[Input — start]

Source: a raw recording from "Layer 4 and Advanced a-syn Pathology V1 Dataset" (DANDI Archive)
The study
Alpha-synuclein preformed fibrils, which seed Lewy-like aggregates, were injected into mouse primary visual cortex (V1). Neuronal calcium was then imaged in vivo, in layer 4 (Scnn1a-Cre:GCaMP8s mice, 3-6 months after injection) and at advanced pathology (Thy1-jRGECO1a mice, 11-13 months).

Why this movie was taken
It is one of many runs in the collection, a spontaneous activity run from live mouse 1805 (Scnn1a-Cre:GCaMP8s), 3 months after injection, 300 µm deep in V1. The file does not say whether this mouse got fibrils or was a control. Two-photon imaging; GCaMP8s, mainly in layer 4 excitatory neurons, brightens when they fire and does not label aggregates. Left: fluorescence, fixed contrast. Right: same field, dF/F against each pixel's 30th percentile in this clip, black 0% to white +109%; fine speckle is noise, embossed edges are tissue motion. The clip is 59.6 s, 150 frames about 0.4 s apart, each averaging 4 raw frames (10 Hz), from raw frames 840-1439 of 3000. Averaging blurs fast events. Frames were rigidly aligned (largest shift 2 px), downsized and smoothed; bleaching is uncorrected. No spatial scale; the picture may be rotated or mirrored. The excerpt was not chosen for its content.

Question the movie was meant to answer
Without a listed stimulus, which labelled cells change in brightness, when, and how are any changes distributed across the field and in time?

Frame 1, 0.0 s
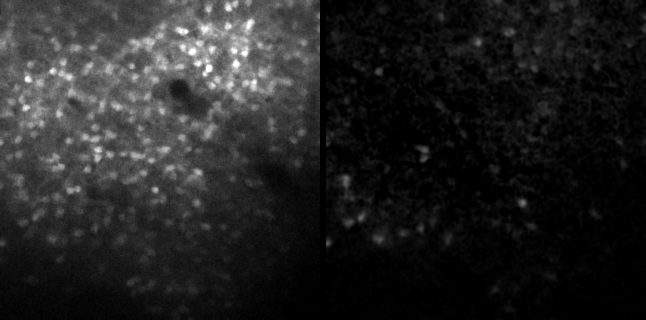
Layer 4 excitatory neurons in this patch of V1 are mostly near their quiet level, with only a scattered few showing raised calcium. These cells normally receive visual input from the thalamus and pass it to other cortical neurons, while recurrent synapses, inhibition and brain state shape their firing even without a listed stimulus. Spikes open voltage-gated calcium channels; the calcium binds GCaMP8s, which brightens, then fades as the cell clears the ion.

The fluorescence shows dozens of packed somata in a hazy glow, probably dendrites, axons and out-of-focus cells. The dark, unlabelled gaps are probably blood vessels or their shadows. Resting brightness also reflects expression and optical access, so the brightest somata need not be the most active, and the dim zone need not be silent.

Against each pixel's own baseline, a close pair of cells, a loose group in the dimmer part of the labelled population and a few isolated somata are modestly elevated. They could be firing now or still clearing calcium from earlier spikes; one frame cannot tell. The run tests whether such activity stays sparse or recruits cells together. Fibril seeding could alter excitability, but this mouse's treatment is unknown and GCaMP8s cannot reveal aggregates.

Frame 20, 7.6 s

[Input — finish]

Exercise description:
Begin with the line containing "Against each pixel's own" and retype it and each line after it through the end of the records, keeping them exact and including nothing more.

Answer to the problem:
Against each pixel's own baseline, a close pair of cells, a loose group in the dimmer part of the labelled population and a few isolated somata are modestly elevated. They could be firing now or still clearing calcium from earlier spikes; one frame cannot tell. The run tests whether such activity stays sparse or recruits cells together. Fibril seeding could alter excitability, but this mouse's treatment is unknown and GCaMP8s cannot reveal aggregates.

Frame 20, 7.6 s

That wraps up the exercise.